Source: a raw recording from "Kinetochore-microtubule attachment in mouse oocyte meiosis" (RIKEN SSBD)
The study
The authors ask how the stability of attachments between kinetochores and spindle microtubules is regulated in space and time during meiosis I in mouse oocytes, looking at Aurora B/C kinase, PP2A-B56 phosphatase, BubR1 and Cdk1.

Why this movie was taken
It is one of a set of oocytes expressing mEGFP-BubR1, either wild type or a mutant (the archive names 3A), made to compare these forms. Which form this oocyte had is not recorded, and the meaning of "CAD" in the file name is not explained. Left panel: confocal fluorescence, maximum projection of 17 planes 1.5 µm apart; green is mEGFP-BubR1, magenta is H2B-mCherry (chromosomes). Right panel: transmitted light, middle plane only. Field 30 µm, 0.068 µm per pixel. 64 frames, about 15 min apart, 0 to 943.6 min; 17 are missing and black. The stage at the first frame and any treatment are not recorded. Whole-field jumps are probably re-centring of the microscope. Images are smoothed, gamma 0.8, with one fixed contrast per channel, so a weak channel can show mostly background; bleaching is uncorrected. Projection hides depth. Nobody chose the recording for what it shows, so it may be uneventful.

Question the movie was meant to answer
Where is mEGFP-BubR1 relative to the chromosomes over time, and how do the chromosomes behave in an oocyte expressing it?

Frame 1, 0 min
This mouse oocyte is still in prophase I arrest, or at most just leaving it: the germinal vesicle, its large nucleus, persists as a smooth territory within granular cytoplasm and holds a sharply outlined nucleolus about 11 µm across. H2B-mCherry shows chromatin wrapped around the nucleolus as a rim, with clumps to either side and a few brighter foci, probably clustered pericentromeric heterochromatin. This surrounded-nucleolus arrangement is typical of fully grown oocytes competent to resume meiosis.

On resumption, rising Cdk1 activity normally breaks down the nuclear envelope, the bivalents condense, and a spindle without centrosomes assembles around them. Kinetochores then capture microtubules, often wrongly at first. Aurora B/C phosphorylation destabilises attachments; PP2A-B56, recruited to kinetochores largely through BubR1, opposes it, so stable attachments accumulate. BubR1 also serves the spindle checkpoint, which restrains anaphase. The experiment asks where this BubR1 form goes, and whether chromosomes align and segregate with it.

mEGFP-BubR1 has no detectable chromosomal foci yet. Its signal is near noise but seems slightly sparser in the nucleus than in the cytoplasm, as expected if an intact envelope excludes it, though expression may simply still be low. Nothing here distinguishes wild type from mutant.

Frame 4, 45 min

**WHAT IS NEEDED**
Show the lines of the records that contain the word "around".

**ANSWER BELOW**
This mouse oocyte is still in prophase I arrest, or at most just leaving it: the germinal vesicle, its large nucleus, persists as a smooth territory within granular cytoplasm and holds a sharply outlined nucleolus about 11 µm across. H2B-mCherry shows chromatin wrapped around the nucleolus as a rim, with clumps to either side and a few brighter foci, probably clustered pericentromeric heterochromatin. This surrounded-nucleolus arrangement is typical of fully grown oocytes competent to resume meiosis.
On resumption, rising Cdk1 activity normally breaks down the nuclear envelope, the bivalents condense, and a spindle without centrosomes assembles around them. Kinetochores then capture microtubules, often wrongly at first. Aurora B/C phosphorylation destabilises attachments; PP2A-B56, recruited to kinetochores largely through BubR1, opposes it, so stable attachments accumulate. BubR1 also serves the spindle checkpoint, which restrains anaphase. The experiment asks where this BubR1 form goes, and whether chromosomes align and segregate with it.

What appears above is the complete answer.